Exercise goal: The answer should be each line of the records that contains the word "needed"; please copy them all.

Task data:
==============================
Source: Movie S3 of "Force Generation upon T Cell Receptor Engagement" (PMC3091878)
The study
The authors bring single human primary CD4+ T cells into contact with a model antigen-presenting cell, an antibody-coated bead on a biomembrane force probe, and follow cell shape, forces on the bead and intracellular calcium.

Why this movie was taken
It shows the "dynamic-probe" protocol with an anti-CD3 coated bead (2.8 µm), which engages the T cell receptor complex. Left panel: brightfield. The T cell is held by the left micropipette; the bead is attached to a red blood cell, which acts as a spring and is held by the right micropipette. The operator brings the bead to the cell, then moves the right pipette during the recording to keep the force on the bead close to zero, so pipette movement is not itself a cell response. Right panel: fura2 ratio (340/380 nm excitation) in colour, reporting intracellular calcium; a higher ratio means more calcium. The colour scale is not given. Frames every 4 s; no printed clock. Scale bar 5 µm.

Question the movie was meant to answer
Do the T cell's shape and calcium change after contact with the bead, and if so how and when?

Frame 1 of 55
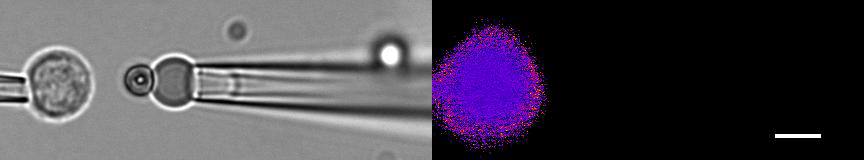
The T cell is at rest and has not yet met its stimulus: it sits round and smooth-edged on its holding pipette, with a clear gap between it and the anti-CD3 bead. In the body, a primary CD4+ T cell reads peptide-MHC on an antigen-presenting cell through its T cell receptor, whose CD3 chains carry the signal inward. Here anti-CD3 replaces that ligand and engages the complex directly. In T cells generally, receptor triggering activates Lck and ZAP-70, then PLCγ1. The IP3 it makes empties calcium from the ER, and the depleted store opens Orai channels in the plasma membrane. The same signalling remodels cortical actin, which sets cell shape and can push or pull on the contact. The red blood cell behind the bead is a passive spring that reports such forces, and because the operator will keep the load near zero, the cell should be largely free to deform on its own terms.

Fura2 gives an even ratio across the cell body, probably the low resting calcium kept by membrane and ER pumps, though without a scale this is only a baseline for comparison. The speckled higher values at the rim are most likely ratio noise where dye signal is weak, not calcium entry. No lamellipodium or protrusion faces the bead.

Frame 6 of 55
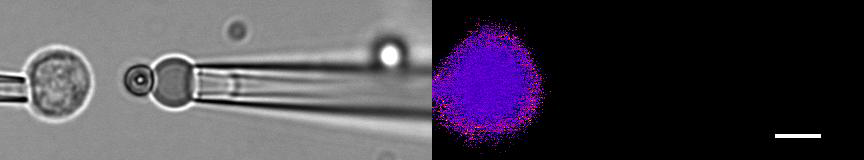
The T cell stays at rest over these 20 s: still separated from the anti-CD3 bead, it has no ligand to engage its receptors. It keeps its rounded outline and sends nothing toward the bead, so its cortex is probably holding a steady tension. The fura2 ratio stays flat across the cell body, with no transient spike, meaning that calcium leak and pump-driven removal remain balanced.

This quiet stretch works as an internal control. Neither suction from the holding pipette nor repeated fura2 excitation has set off a visible calcium rise or shape change so far, although both can stress cells. The high-ratio specks at the rim reshuffle from frame to frame without spreading inward, which supports the earlier reading of noise where dye signal is weak rather than local calcium entry.

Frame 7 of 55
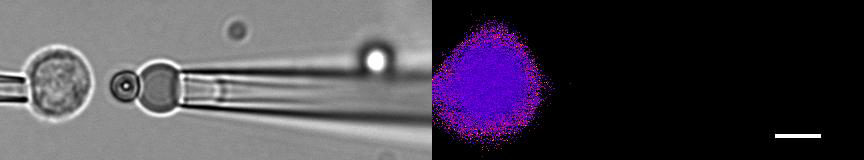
The T cell has still not responded, because its receptors have not yet met the ligand. The operator has advanced the probe, narrowing the gap to the anti-CD3 bead from roughly 3.5 to 2 µm in 4 s, while the cell keeps its round outline on the holding pipette. The movement therefore belongs to the pipette: the cell neither reaches toward the bead nor pulls it in. In other studies resting T cells carry microvilli, mostly shorter than a micron and too thin to resolve here. The remaining gap is probably too wide for them to bridge, so receptor engagement is unlikely so far.

The red blood cell stays round, as expected for a spring with no load on it. The fura2 ratio remains at baseline across the T cell body, so the approaching bead and any fluid it displaces have not set off a visible calcium rise.

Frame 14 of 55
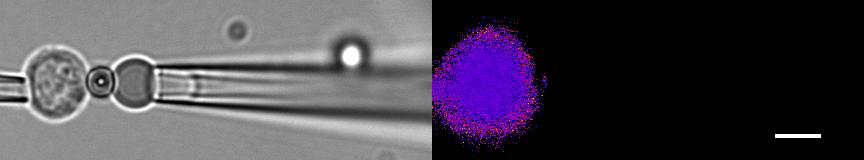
The T cell has now met its stimulus: the bead reaches the membrane at about frame 13, so anti-CD3 can start binding and clustering receptor complexes over the small area of contact. The operator's probe closed the gap. The cell keeps its round outline until the touch, with at most a slight flattening against the bead afterward. That is more likely passive indentation of a soft cortex than active remodelling, since no protrusion or cup rises around the bead. The red blood cell stays round, so the load is still small.

The fura2 ratio across the cell body remains at baseline some 4 to 8 s into contact. This argues against touch alone triggering a calcium rise. It also fits the lag known from other T cell work, during which ZAP-70, LAT and PLCγ1 activity must build up before IP3 releases stored calcium. The isolated specks beside the cell followed the bead inward, so they probably come from the bead rather than from local calcium entry.

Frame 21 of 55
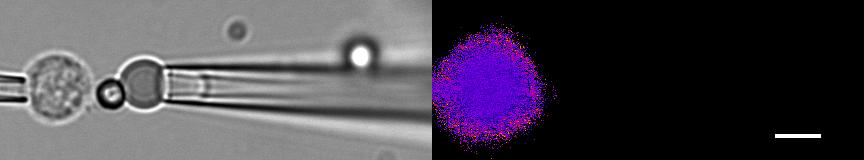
The T cell probably begins to respond mechanically during this interval, clearly only at its end. For about 24 s of contact it stays round and the bead keeps its axial place, presumably as receptor complexes bind anti-CD3 and signalling builds. The bead is not quite still: it slides about 0.3 µm sideways on its red cell by frame 16 and then drifts slowly out of focus, which could be a first weak push or passive settling. Then, between frames 19 and 20, it swings about 0.8 µm off-axis and changes focus while the probe pipette has barely moved, which points to a push from the contact. By frame 21 the bead stands about 1 µm further out, with faint material between it and the cell. Actin polymerisation downstream of the receptor could be driving an early protrusion here.

The operator retracts the probe in that last frame, so the widening itself is not proof of pushing, and the bead pivoting on its red cell or partly detaching remains possible. The cell's fura2 ratio remains at baseline some 32 s into contact. If the protrusion is real, it starts before any visible global calcium rise.

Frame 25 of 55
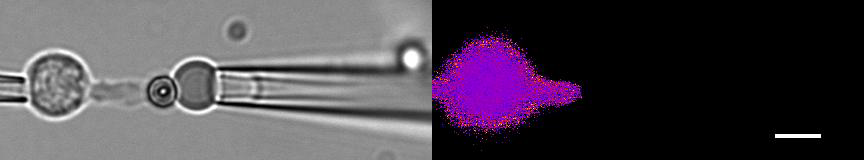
The T cell is now extending a large protrusion that pushes the anti-CD3 bead away, and its calcium begins to rise only afterward. A smooth column about 2 µm wide grows between body and bead, opening the gap from under 1 to about 6 µm in 16 s, roughly 0.3 µm/s. The red cell stays round rather than stretching, so the operator is probably following growth, not drawing the cell out; a pulled membrane tether would also be far thinner. This makes the partial detachment considered earlier unlikely. The column carries fura2, so it holds cytoplasm, yet lacks the body's granular texture. Probably receptor-driven actin polymerisation builds it while excluding organelles.

The ratio holds at baseline through frame 24, then rises throughout the body and protrusion by frame 25, about 44–48 s after contact. That is some 20 s after the first signs of pushing, so growth does not need a global calcium rise to start. Store release with Orai entry is the likely source, but no origin is resolved at 4 s sampling.

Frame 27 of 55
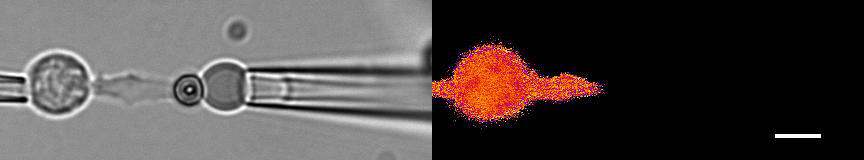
The T cell's calcium now surges while its protrusion keeps growing. Most of the jump comes in a single 4 s step, about 48–52 s after contact, with a small further rise by frame 27; the change at frame 25 was only the foot of this. Body and protrusion switch together within one sampling interval. This fits store release amplified by Orai entry, but cannot show where it began. The fura2 outline of the body shrinks abruptly, probably as dim rim pixels drop out. Brightfield shows a smaller, real change: the body narrows by about 4% in these 8 s and by roughly a tenth since contact, as expected if its cytoplasm is filling the protrusion.

The protrusion lengthens from about 6 to 9 µm, at roughly 0.35 µm/s, so the surge neither stops nor clearly speeds growth. Its mid-portion broadens and turns angular, while dye-filled cytoplasm tapers to reach the bead. A passively stretched column should thin instead, and the red cell is unstretched at frame 26. Continued actin assembly with some lateral spreading is therefore the likelier driver, although actin is not labelled here. At frame 27 the probe step lengthens the red cell by about 0.3 µm, so a light pull now adds to the growth.

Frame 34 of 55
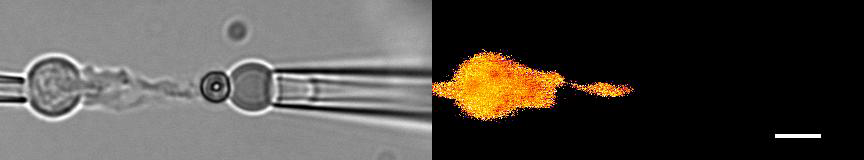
The T cell's calcium keeps climbing, in a slower second phase that adds substantially to the first jump. It peaks at about frames 32–33, some 76–80 s after contact, and has just begun to dip by frame 34, so this is a rounded peak and not a held plateau. The body and broad protrusion base rise together, consistent with Orai entry sustaining the signal after stores have begun to empty, though fura2 cannot separate the sources.

Meanwhile elongation slows: the protrusion lengthens from about 9 to 12 µm, averaging 0.1 µm/s. It does so although the red cell is slightly lengthened, by up to about 0.5 µm just after probe steps, so the cell is lightly pulled and the slowdown is not a push against a stiffer load. The protrusion also reorganises, with a wide, ruffled base and a thin, wavy process reaching the bead. From about frame 30 the base and its surface features drift back toward the body, by about 1 µm in 16 s, while the bead still moves out. This looks like retrograde cortical flow. In T cells spread on anti-CD3 surfaces, calcium influx promotes such actin flow (PMC4956410), so the calcium surge may have favoured it here; the movie shows only the timing. An equally high-ratio pocket appears near the bead and lengthens. The faint stretch between is probably too thin to give enough dye signal rather than severed, since brightfield shows continuous material.

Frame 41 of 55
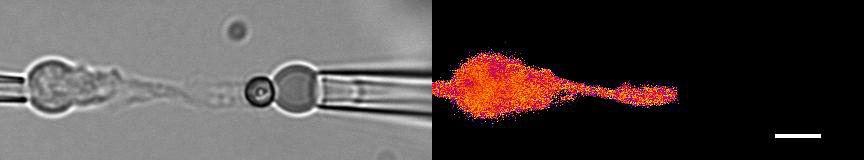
The T cell now resumes extension while its calcium falls from the peak. Elongation is slow until about frame 36, then picks up to roughly 0.2 µm/s, lengthening the protrusion from about 12 to 17 µm. The red cell, lengthened by about half a micron at frame 35, returns almost to its resting length by frame 38 and stays only slightly stretched after that. The faster elongation therefore comes with less pull, not more, which favours active growth. The new length appears at the bead end: the dye-filled pocket there swells from frame 36 into a smooth column about 2 µm wide, while the ruffled base keeps creeping back at about 0.02–0.03 µm/s. Receptors still engaged at the bead may be driving fresh actin assembly there, though actin is unlabelled and cytoplasm pushed in from the body could also fill the tip. The body narrows by about 10% over the interval, and its granular contents merge with the ruffled base. Dye now runs through the thin neck, so the protrusion was not severed.

The ratio has been declining since frame 34, about 84 s after contact, and drops steeply through frame 41 in body and tip alike. Pumps are probably outpacing a weakening influx, perhaps through calcium-dependent Orai inactivation. Peak calcium is therefore not needed for elongation, although whether the decline helps restart it cannot be told from timing alone.

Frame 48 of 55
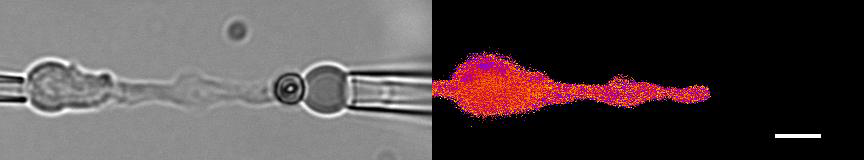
The T cell's protrusion keeps lengthening, but the renewed growth runs down, and part of it is now under tension. The protrusion goes from about 17 to 20 µm, slowing from roughly 0.15 to 0.05 µm/s by the last step, about 140 s after contact. In frames 43–47 the red cell is lengthened by up to about 0.7 µm, the largest stretch so far, so the probe slightly outruns the cell and the cell pulls back on the bead. A mid-protrusion bulge and the granular front of the body drift toward the body at about 0.03 µm/s while the tip moves out, so length is added or drawn out on the bead side while the shaft flows backward. The formerly thin neck fills and widens as the body narrows further, so cytoplasm is probably moving out of the body. From about frame 46 a waist forms between bulge and tip, in the segment caught between the backward-moving shaft and the outward-moving bead. Stretching there is a plausible cause, with weaker actin support or local contraction as alternatives.

The fura2 ratio stops falling steeply: after a last small drop it stays almost level from frame 43, well above baseline. Influx and pumping are therefore probably close to balance for a while. The protrusion reads slightly lower than the body, perhaps because membrane pumps clear a thin process faster. A low-ratio patch in the upper body may be the nucleus or another dye compartment. No new calcium spike accompanies growth.

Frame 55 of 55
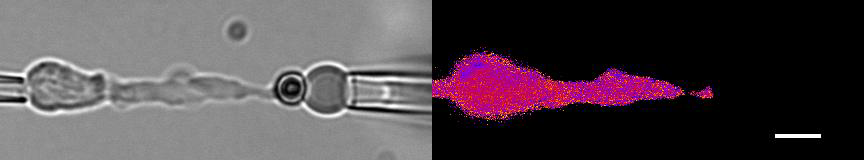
The T cell has stopped advancing the bead, while the protrusion behind it flows back toward the body. With the probe held still, the bead gains about 0.2–0.3 µm until frames 51–52 and then slips back by 0.1–0.2 µm. The red cell first relaxes, then lengthens slightly again. The reversal is small, but it suggests that growth is giving way to a weak pull. The mid-protrusion bulge and the body's granular front keep moving toward the body at about 0.03 µm/s, so the shaft retracts although overall length is nearly constant. The waist shifts about 2 µm toward the bead as cytoplasm fills the segment behind it, then narrows from about 1 µm until dye is almost interrupted at frame 55. Brightfield still shows a thin link to the bead, so this is probably not severed. Stretching between the backward-flowing shaft and the anchored bead could thin the tip, and fading actin support or local actomyosin contraction could add to it.

Calcium, almost level until frame 50, resumes its fall and declines steadily through frame 54 and slightly further by frame 55, in body and protrusion alike. It still lies above baseline about 168 s after contact. Pumping presumably exceeds influx throughout the cell. The stall was under way before this renewed fall, so the fall probably did not cause it.

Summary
A T cell turns receptor engagement into two linked outputs, cytoskeletal remodelling and calcium signalling. This cell stayed round with low, steady calcium until its membrane met the anti-CD3 bead at about 48 s (frame 13). The bead shifted slightly within 12 s, and some 28 s after contact the cell clearly displaced it. It then extended a cytoplasm-filled protrusion at about 0.35 µm/s with the red cell spring unstretched, most likely by actin assembly. Calcium began to rise about 44–48 s after contact, jumped within one 4 s step, climbed more slowly to a peak at 76–80 s and then fell, as expected from store release plus Orai entry followed by clearance. Near the peak, growth slowed, the base ruffled and its surface began to flow back toward the body. From about 92 s elongation resumed near the bead, taking the protrusion to roughly 20 µm by 140 s, partly under a light pull from the probe. Calcium levelled off from about 120 to 148 s, then fell again to a level still above baseline at 168 s. The bead meanwhile stalled and slipped back slightly, a waist narrowed behind it, and the shaft kept flowing backward.

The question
The movie answers clearly for this cell that both shape and calcium change after contact. Frames 1–14 show the quiet baseline, frames 19–25 the start of pushing, frames 25–33 the calcium rise, and frames 34–55 its stepped decline alongside renewed growth and stalling. Pushing comes first: the column is well developed before the ratio rises at frame 25, although its exact start is blurred by bead pivoting and probe retraction. Two other cells of the same study, one with a fixed probe, also displace the bead before their calcium rises. Cause is answered only partly. A T cell facing an anti-CD18 bead stayed round without such a protrusion, which supports receptor specificity for shape but is a single cell without calcium. The movie cannot separate calcium sources, exclude small local signals, or show that either response drives the other. The probe was not perfectly force-free: the red cell lengthens by up to about 0.7 µm after frame 26, so later elongation mixes growth with a light pull.

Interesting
1. The shaft flows toward the body at about 0.03 µm/s from frame 30 onward while the bead end advances, so new length enters near the bead. I am fairly sure of the flow, less of the mechanism. In T cells spread on anti-CD3, calcium influx promotes retrograde actin flow (PMC4956410), and flow here begins near the calcium peak. In a LifeAct-labelled companion cell the label is strongest in the proximal protrusion, with a smaller spot toward the tip. Fast LifeAct imaging with calcium removed after the surge, and Arp2/3, formin or myosin inhibitors, would test the link.

2. A cell about 7 µm wide makes a protrusion near 20 µm long, and its body narrows by about a quarter. The narrowing begins as the protrusion grows, so cytoplasm is probably moved out of the body, and much extra apparent membrane area is needed. Unfolded microvilli or exocytosis could supply membrane. The need is fairly certain, the source a guess. Surface-labelled membrane, scanning electron microscopy and capacitance recording could test it.

3. The waist near the bead narrows while length barely changes and the bead slips back by 0.1–0.2 µm. The tip may be stretched between a retreating shaft and the anchored bead, perhaps at the start of a pulling phase like the one another cell of the study shows, or pinched as actin support fades. My confidence is low. Longer recording, myosin II imaging and blebbistatin, in a form compatible with fura2 excitation, would help.
==============================
Solution below:
The ratio has been declining since frame 34, about 84 s after contact, and drops steeply through frame 41 in body and tip alike. Pumps are probably outpacing a weakening influx, perhaps through calcium-dependent Orai inactivation. Peak calcium is therefore not needed for elongation, although whether the decline helps restart it cannot be told from timing alone.
2. A cell about 7 µm wide makes a protrusion near 20 µm long, and its body narrows by about a quarter. The narrowing begins as the protrusion grows, so cytoplasm is probably moved out of the body, and much extra apparent membrane area is needed. Unfolded microvilli or exocytosis could supply membrane. The need is fairly certain, the source a guess. Surface-labelled membrane, scanning electron microscopy and capacitance recording could test it.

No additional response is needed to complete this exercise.